3.ボランティア

3.ボランティア

問題
これからの日本の社会にとって重要であると思われる問題を一つ取り上げて、それについて八百字程度で論じなさい。

  (添削記号については、「凡例」参照のこと)

  する人にとってのボランティアの意味
 人はなぜボランティア活動をするのだろうか。それは他人の問題は自分の問題でもあるという意識があるからだろう。言いかえれば、我々が(×なし)自分と他者(×なし)のつながりを信じているからだといえる。(×であるが、)今日このつながりは広がりにおいても複雑さにおいてもますます規模が大きくなっている。その原因は、(×の一つは)現代の経済や情報が国際化していることにある(×事であろう)。
 ここで生じる問題は、大きな問題に対して我々の力があまりに小さいこと(×事)である。具体的には、世界の人々の(×自分や他人の)痛み・苦しみ・病・死などが、あまりにも私たちの手の届かないところにあるということ(×なし)である。
 (×改行なし)病を否定し、死を遠ざける現代社会の中で、我々は他人の不幸をメディアによって間接的な(×浄化された)形で受け取り、自分だけは一生健康で生きられると思っている。しかし、ボランティアに参加し、(×なし)災害や貧困などを目(ま)の当たりにすることで(×目にして)、我々は他人の不幸に対する自分の無力を感じる。さらにこれをきっかけにして、逆に我々は人間が生と死(×なし)の対立を同時に持って生きている存在であり、死がなければ生の輝きや尊さも分からないこと(×事)を確認するのだ。こうして(×なし)我々はこの無力感を通して他人の苦しみ、悲しみを知り、他人の視点に立つこと(×事)ができ(×出来)るのである。
 このように、ボランティアとは、現代社会に欠けている豊かな生のあり方を行動によって手に入れようとするものであり、他人の生き方、すなわち自分とは(×自身の)別の生き方を(×読点なし)今までの自分の中に取り込んで行くこと(×事)だと(×言)える。
 (×改行なし)日本ではボランティアが「自己犠牲」や、「大胆な行動」と結びついて考えられがちだが、(×まず)「自分と他人とが(×が)、これまでとは違ったかかわり方ができること(×出来る事)を知る」(×事の)喜びを、まず(×が)正当に評価する(×される)べきだと私は考える。

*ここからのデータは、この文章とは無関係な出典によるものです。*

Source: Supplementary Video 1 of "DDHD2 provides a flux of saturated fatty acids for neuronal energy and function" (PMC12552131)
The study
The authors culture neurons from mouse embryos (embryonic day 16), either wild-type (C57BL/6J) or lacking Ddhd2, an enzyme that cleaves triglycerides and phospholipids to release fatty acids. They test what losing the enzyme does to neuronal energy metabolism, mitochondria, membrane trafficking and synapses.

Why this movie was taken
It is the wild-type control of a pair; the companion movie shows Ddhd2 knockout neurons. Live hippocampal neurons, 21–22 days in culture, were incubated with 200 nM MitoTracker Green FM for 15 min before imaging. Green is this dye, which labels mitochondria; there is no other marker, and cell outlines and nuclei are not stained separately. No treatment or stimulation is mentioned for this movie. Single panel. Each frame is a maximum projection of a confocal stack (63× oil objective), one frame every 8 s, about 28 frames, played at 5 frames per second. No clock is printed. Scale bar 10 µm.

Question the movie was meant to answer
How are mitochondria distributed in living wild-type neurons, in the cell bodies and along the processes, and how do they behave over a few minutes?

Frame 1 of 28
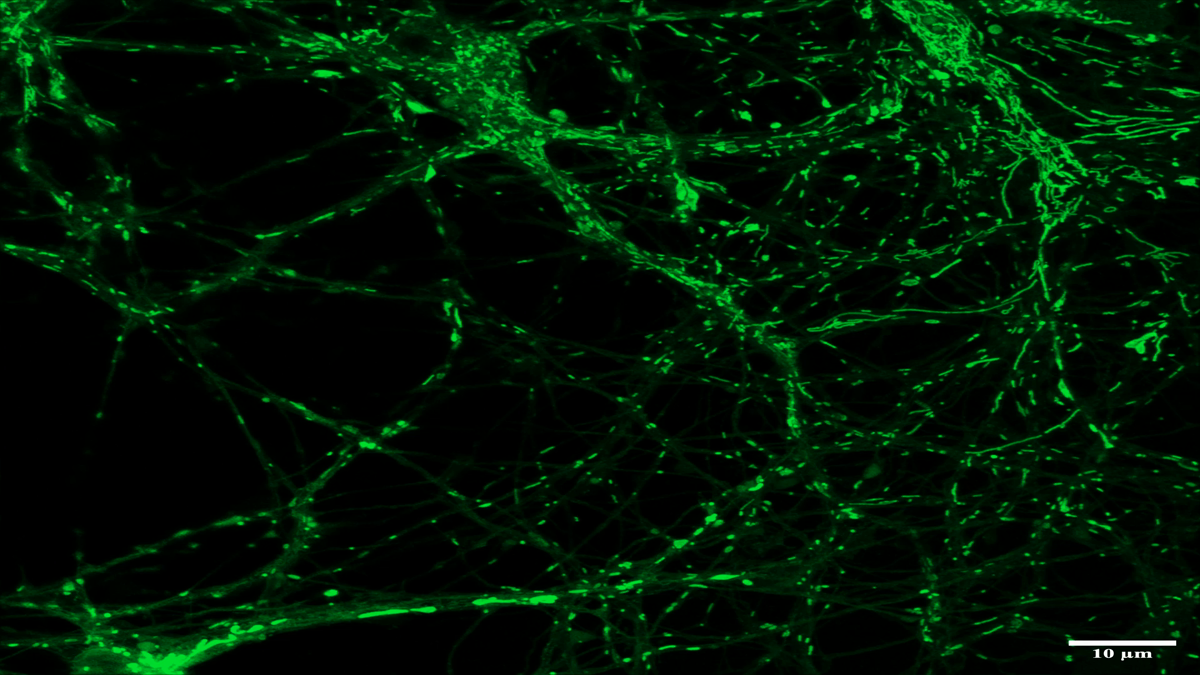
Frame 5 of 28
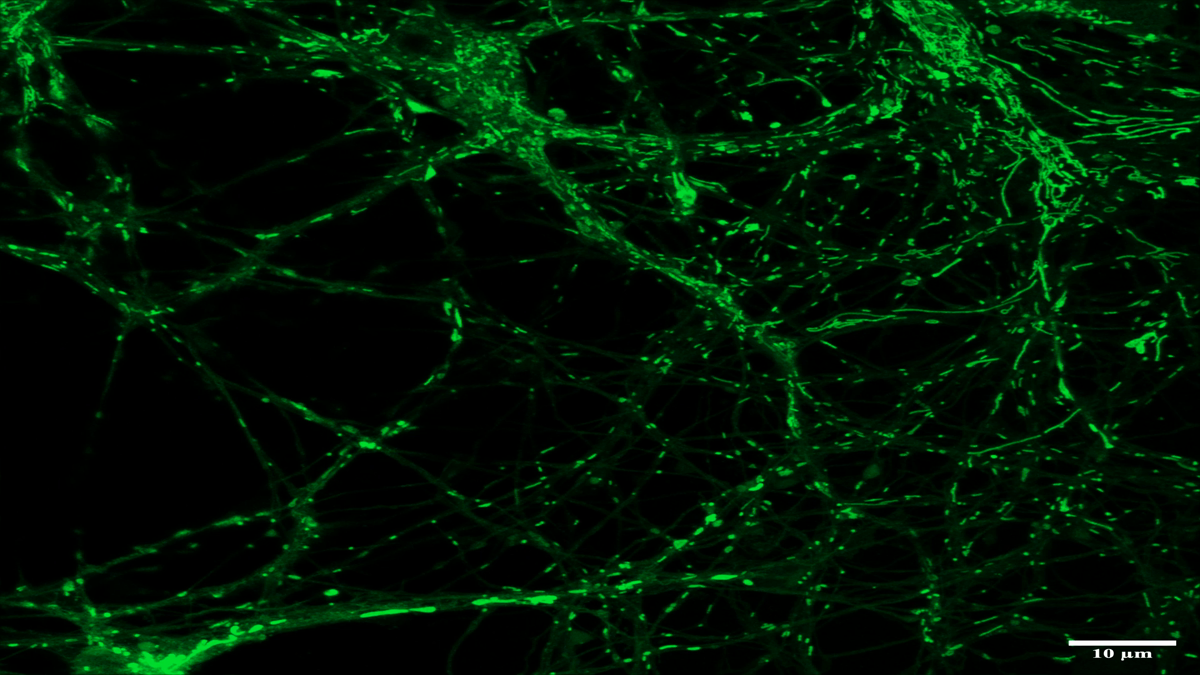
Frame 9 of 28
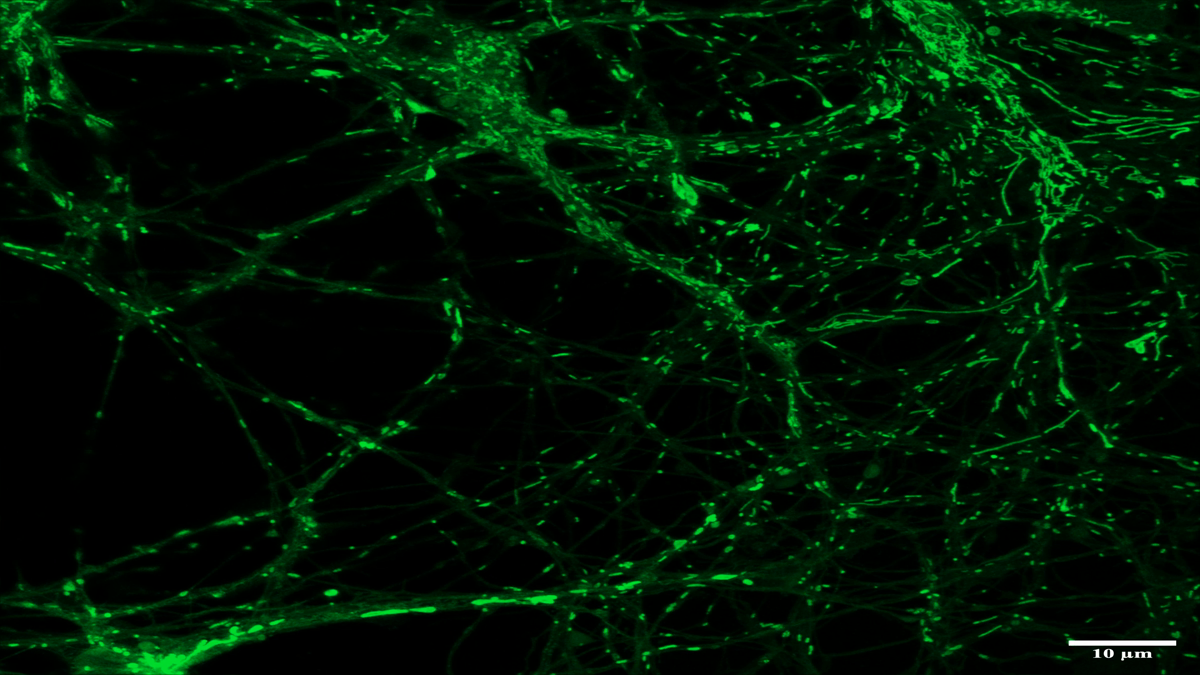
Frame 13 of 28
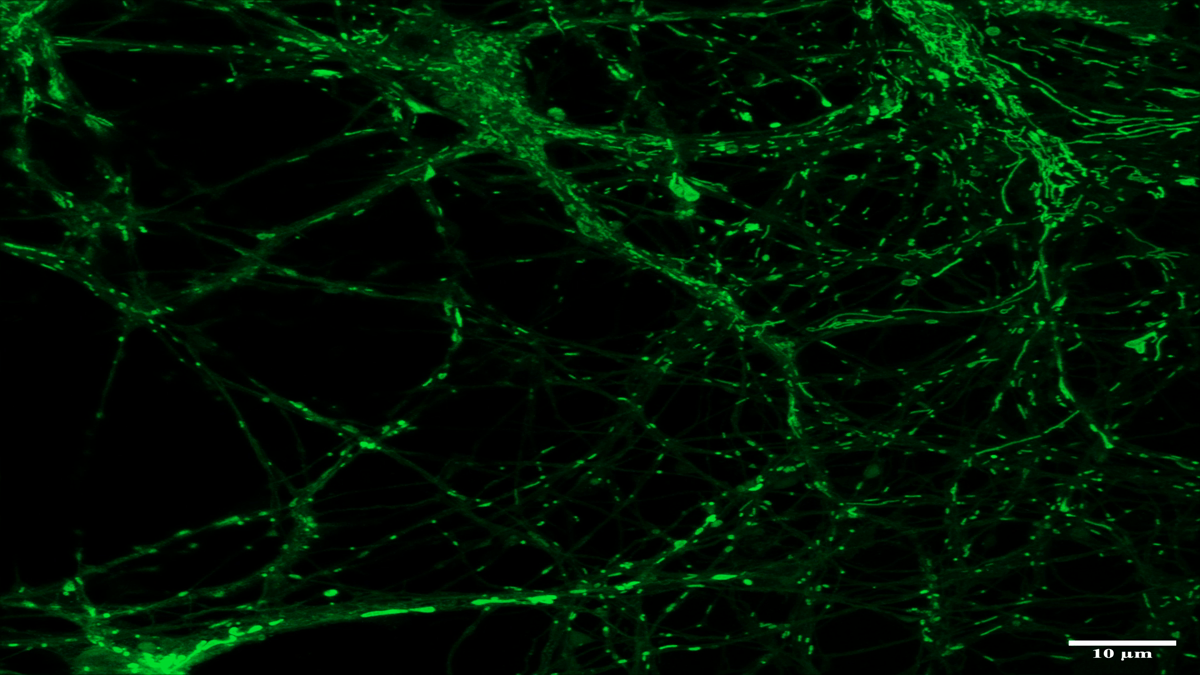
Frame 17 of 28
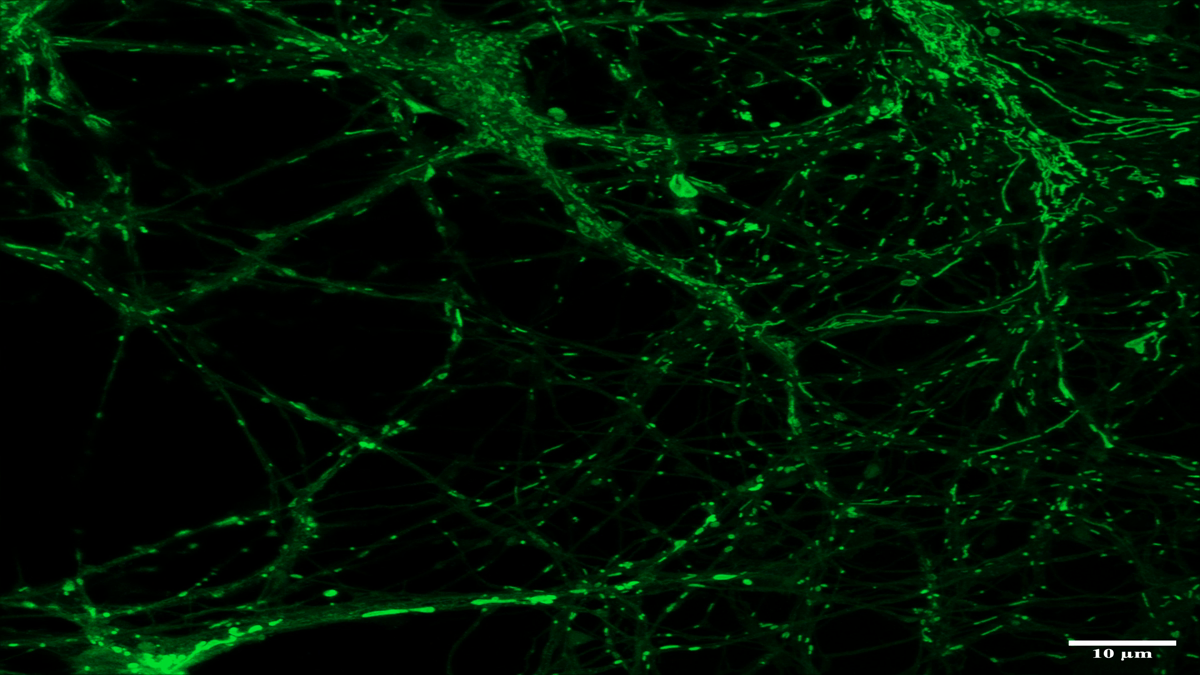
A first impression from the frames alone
A mitochondria-packed swelling rounds up and draws out while its neighbours stay anchored. Seen: the cluster goes from a lumpy mass to a compact, rounded bulb (about frames 11-17), then to a tapered, two-limbed bundle (18-22), then to a bulb on a thin neck (25-28). The notes measure about 5, 4 and 5.8 µm length at successive stages. Mitochondria in the thick process a few micrometres away hardly move, so stage drift or whole-field sway does not explain it. Inference: the compartment itself is motile or under changing tension. It could be a late growth cone, a retraction bulb, an axonal swelling or a glial process. The background predicts nothing like this in a mature wild-type culture, and such swellings would matter when counting abnormalities in the knockout.

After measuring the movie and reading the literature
A restless mitochondria-packed bulb in a healthy neuron culture
In one wild-type nerve-cell culture, one tight cluster of mitochondria, about 3-4 micrometres long, keeps rearranging for nearly four minutes while mitochondria beside it stay almost still, which resembles the cluster described in growing nerve tips, although the movie cannot prove that identity.

What cannot be decided comes first. Without a membrane or cytoskeletal label, or the z-stacks, neither the identity of this bulb nor the cause of its movement can be tested. What is seen is one object in one field.

It is a bright knot of mitochondria just below a thick dendrite, and it does change shape while neighbours stay put. The field does not drift (<=0.2 pixel) and the knot is not clipped. From first to last frame the nearby dendrite correlates 0.95, the knot 0.62; the best shift and rotation raise it only to 0.82, and an affine fit does no better. It ranks as the least rigid of 20 compact clusters in the field, but only by 0.001, ahead of clusters in cell bodies and dendrites. It is not unique in its restlessness.

The first reader's sequence holds, the lengths do not: about 4.3 µm at the start, 2.8 at frames 17-18, 3.9 at the end, not 5, 4 and 5.8. Nor is cell outline what is seen. 'Rounding' is two rods shortening into the mass, 'two limbs' is a mitochondrial loop, and the 'thin neck' is a single wavy mitochondrion in a stalk whose haze was there from frame 1. Brightness is nearly steady, so this is mostly rearrangement. 'A swelling that draws out' is not shown; the front edge shifts back about 0.8 µm, no more than it fluctuates.

The likeliest reading (about 50%) is a growth cone or similar ending: stalk, packed loop, and a dim front zone with small mitochondria. A test for an ending supports it: haze is 57-63 in the front zone and 5-12 beyond. Against it, nothing advances, and a mitochondrion runs on past the bulb in frames 8-12, so a swelling on a continuing process remains (about 30%).

The knockout movie has four loosely similar clusters by eye, but automatic selection found only one, and none has the same arrangement. No comparison of genotypes is possible.

The source paper uses the videos for somatic dye intensity; I found no mention of such a body in the passages read or in Figs 3, 6, 8 and Extended Data Fig. 1. The nearest paper, PMC6751374, shows a main cluster with small pioneering clusters near the leading edge in zebrafish growth cones. What remains new is one example in a mature culture and its looping shape. I score it low: real, modest and of a known kind.

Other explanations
1. Swelling (varicosity or branch point) on a continuing process, mitochondria jostling inside: about 30%. For: the mitochondrion leaving below in f8-12; knockout clusters without a clear front zone. Against: it enters from about 2 µm left of the stalk, suggesting a separate axon; haze drops sharply beyond the bulb.
2. Retraction bulb or dystrophic end: about 10%. For: compact, bright, slight recoil. Against: no debris, small mitochondria stay in front, no sustained retraction.
3. Glial process or microglia: about 5%. Against: GFAP-positive cells 0.20% of DAPI in wild-type Ara-C cultures; microglia not assessed there.
4. Rigid cluster tilting or shifting through focus: about 5%. For: z-stacks unavailable; apparent in-plane turn of about 25-35 deg. Against: affine fit stays at 0.82 v 0.94-0.97 in four controls and 0.87 in the second looped cluster; rods merge and loops open in sequence. An affine fit tests only flat bodies.
Excluded as main causes: stage drift, clipping, repeated frames.

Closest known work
NEAREST: PMC6751374 (opened, passages): zebrafish retinal growth cones in vivo, a main mitochondrial cluster in the central area and small 'pioneering' clusters near the leading edge, changing position with pausing and advance. Same: main cluster plus small ones in front, dynamic over minutes. Differs: young growing axons with membrane and actin labels. What is left as new: only the setting (one example, 21-22-day mouse hippocampal culture) and the looped, condensing shape.
PMC9406316 (opened, passages): varicosities of cultured CNS axons often hold mitochondria and may be reversible. Differs: mechanical induction or fixed tomograms.
PMC13131547 (opened, passages): model of mitochondrial jams swelling axons. Differs: simulation.
PMC8209475 (opening only): mitochondria fragment in injured corticospinal axons; injury, not spontaneous.
PMC3823856 (opening only): docked mitochondria as markers of growth-cone microtubule movement in Drosophila.

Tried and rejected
Drift, clipping, repeated frames: not the cause. Rigid and affine fits: do not explain the change. Results against the reading: the bulb is first of 20 compact clusters but by 0.001 only; somatic patches are less correlated at longer lags; 3 of 4 knockout bodies picked by eye were not found by the automatic selection, and at threshold 110 only 1 knockout cluster was found at all, so the knockout comparison is weak. Knockout patches outside the chosen bodies are as variable (e.g. 852,382 at 0.74). Hole count unstable between thresholds. Neck width at one row, 0-7 px, tracks the presence of a mitochondrion and not the cell. Falling haze area (585 to 379 px) was uncorrected for bleaching. Counting bodies per genotype: rejected, one field each.

 この文章には、大人でもすぐには思いつかないようなユニークな深い発想がある。このような発想は、アドバイスを受けてちょっと考えたり、字句の修正をしたりする程度では絶対に手に入れることができないものだから、とても貴重だ。
 ただ惜しいことに、筆者が書いたままでは、文章の元になる考えの要素はあっても、それをしっかりまとめきるまでには至っていない。中途半端に把握している論理のつながりをもっときっちり自分でつないで、添削後の文章のレベルまでもっていく力を養うことが筆者の今後の課題だ。